● **Exercise goal**
Whenever a line in the data holds the string "organization", pull that line out.

★ ★ ★

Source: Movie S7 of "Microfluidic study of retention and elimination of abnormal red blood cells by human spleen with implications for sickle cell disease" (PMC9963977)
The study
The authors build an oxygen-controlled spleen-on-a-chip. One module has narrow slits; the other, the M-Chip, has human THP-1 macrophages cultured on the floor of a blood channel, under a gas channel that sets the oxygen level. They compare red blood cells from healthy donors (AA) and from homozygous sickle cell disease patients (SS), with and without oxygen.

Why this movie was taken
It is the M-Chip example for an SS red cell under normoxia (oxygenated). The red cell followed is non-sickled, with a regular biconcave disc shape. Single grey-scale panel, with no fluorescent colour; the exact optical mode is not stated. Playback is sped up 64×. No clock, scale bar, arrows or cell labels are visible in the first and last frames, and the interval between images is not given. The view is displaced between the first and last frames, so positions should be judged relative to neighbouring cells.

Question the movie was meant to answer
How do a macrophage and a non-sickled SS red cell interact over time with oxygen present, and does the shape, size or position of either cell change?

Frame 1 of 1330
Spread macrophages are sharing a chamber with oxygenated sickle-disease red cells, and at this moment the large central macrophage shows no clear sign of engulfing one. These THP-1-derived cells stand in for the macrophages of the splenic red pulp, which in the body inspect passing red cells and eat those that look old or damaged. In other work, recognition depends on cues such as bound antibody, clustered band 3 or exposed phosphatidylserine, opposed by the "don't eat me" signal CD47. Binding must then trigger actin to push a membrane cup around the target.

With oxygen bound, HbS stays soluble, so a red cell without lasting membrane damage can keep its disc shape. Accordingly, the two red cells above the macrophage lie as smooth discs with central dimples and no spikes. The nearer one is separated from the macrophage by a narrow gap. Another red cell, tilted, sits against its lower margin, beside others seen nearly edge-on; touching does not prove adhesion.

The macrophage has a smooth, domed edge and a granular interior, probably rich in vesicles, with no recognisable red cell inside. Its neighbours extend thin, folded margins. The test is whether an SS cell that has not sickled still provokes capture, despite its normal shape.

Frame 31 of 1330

★ ★ ★

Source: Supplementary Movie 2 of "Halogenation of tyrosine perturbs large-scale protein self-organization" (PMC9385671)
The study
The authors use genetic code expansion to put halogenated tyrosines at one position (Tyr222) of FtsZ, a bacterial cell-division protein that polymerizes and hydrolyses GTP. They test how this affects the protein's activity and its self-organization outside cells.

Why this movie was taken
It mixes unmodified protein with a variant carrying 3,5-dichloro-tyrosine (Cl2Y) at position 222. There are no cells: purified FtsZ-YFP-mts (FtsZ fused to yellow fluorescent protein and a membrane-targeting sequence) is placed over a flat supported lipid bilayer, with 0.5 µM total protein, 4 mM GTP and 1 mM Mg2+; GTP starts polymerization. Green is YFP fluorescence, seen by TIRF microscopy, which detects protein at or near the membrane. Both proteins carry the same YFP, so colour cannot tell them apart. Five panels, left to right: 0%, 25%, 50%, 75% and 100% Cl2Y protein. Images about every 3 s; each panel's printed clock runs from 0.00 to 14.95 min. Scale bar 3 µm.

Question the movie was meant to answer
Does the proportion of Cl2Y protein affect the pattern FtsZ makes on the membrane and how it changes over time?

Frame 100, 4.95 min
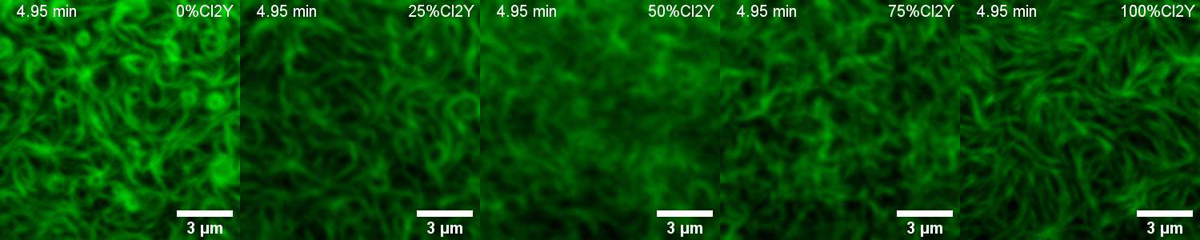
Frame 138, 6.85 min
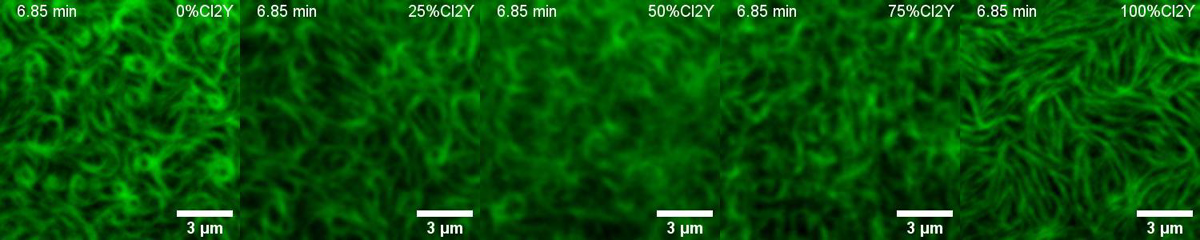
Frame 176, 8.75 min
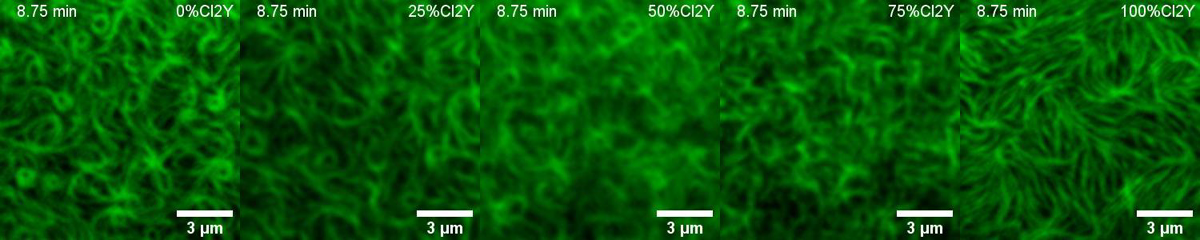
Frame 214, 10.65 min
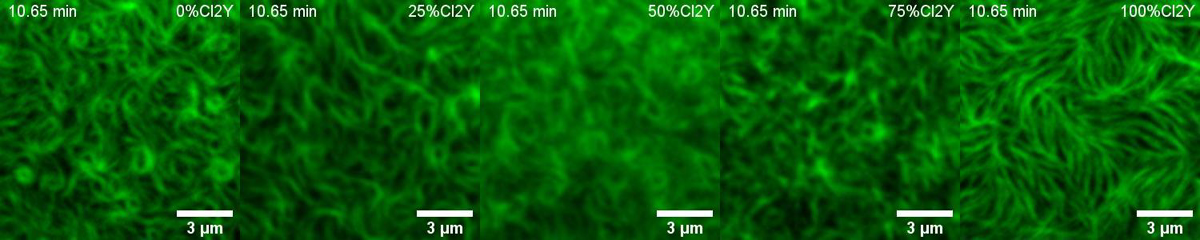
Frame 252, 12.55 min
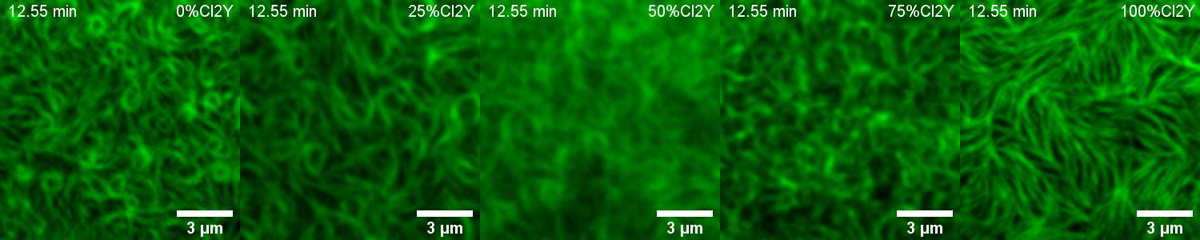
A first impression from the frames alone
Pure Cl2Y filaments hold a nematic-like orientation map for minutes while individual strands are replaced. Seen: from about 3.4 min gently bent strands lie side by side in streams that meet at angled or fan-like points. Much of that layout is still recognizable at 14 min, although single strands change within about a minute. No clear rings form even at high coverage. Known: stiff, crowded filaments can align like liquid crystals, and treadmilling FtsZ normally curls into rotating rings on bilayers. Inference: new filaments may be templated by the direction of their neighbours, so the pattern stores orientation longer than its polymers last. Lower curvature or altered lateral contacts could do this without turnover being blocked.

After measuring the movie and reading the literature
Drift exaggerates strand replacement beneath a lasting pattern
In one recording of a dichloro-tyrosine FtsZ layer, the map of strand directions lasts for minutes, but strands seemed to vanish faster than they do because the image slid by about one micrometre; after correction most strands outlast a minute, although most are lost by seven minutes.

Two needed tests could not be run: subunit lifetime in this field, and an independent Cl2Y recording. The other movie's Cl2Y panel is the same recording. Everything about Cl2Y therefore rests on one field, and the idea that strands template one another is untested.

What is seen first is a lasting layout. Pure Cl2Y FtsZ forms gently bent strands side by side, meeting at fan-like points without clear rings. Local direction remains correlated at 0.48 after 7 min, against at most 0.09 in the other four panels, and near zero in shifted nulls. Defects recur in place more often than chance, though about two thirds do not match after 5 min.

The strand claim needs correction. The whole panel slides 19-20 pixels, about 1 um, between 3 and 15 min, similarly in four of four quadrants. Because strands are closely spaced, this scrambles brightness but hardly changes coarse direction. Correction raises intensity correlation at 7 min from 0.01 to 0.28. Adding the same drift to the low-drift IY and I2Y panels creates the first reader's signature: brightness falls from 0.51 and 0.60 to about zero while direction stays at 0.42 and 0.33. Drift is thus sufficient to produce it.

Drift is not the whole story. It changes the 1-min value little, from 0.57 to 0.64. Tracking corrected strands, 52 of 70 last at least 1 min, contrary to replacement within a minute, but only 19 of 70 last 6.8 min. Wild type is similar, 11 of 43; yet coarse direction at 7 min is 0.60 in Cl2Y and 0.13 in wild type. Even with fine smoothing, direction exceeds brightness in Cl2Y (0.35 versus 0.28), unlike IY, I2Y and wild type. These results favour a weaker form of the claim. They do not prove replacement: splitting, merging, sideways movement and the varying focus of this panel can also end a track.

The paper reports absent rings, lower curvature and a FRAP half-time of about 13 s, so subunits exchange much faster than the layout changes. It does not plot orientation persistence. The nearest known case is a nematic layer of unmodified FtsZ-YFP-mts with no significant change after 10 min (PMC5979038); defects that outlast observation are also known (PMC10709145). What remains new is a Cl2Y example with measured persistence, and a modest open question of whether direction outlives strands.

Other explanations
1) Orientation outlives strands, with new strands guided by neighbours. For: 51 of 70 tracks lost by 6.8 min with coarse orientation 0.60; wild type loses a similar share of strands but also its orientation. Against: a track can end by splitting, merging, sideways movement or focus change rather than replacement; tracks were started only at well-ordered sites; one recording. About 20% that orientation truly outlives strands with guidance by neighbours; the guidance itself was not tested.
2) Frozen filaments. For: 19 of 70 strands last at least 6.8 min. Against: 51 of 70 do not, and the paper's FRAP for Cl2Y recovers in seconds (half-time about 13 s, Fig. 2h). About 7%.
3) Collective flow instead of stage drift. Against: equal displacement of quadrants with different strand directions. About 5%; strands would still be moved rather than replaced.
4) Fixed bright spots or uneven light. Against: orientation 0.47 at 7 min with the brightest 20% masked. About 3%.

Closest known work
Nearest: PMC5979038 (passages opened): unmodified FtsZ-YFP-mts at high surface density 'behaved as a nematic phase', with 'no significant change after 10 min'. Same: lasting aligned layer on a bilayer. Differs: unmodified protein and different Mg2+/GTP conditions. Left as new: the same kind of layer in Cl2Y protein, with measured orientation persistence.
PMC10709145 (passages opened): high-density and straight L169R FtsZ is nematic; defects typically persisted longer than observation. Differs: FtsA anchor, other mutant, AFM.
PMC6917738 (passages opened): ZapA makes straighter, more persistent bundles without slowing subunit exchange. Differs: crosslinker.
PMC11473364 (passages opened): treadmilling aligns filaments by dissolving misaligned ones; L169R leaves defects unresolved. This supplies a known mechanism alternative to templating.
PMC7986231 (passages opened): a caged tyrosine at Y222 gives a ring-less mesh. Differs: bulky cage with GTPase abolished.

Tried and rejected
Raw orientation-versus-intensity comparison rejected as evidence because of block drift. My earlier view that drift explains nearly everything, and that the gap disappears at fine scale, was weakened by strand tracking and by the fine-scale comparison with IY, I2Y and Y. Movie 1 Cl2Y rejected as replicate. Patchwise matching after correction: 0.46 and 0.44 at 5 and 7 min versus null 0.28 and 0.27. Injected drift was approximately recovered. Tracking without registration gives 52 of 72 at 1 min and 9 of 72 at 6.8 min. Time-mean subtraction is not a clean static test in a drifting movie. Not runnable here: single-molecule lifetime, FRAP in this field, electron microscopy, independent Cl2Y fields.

★ ★ ★

● **Answer to this exercise**
Source: Supplementary Movie 2 of "Halogenation of tyrosine perturbs large-scale protein self-organization" (PMC9385671)
The authors use genetic code expansion to put halogenated tyrosines at one position (Tyr222) of FtsZ, a bacterial cell-division protein that polymerizes and hydrolyses GTP. They test how this affects the protein's activity and its self-organization outside cells.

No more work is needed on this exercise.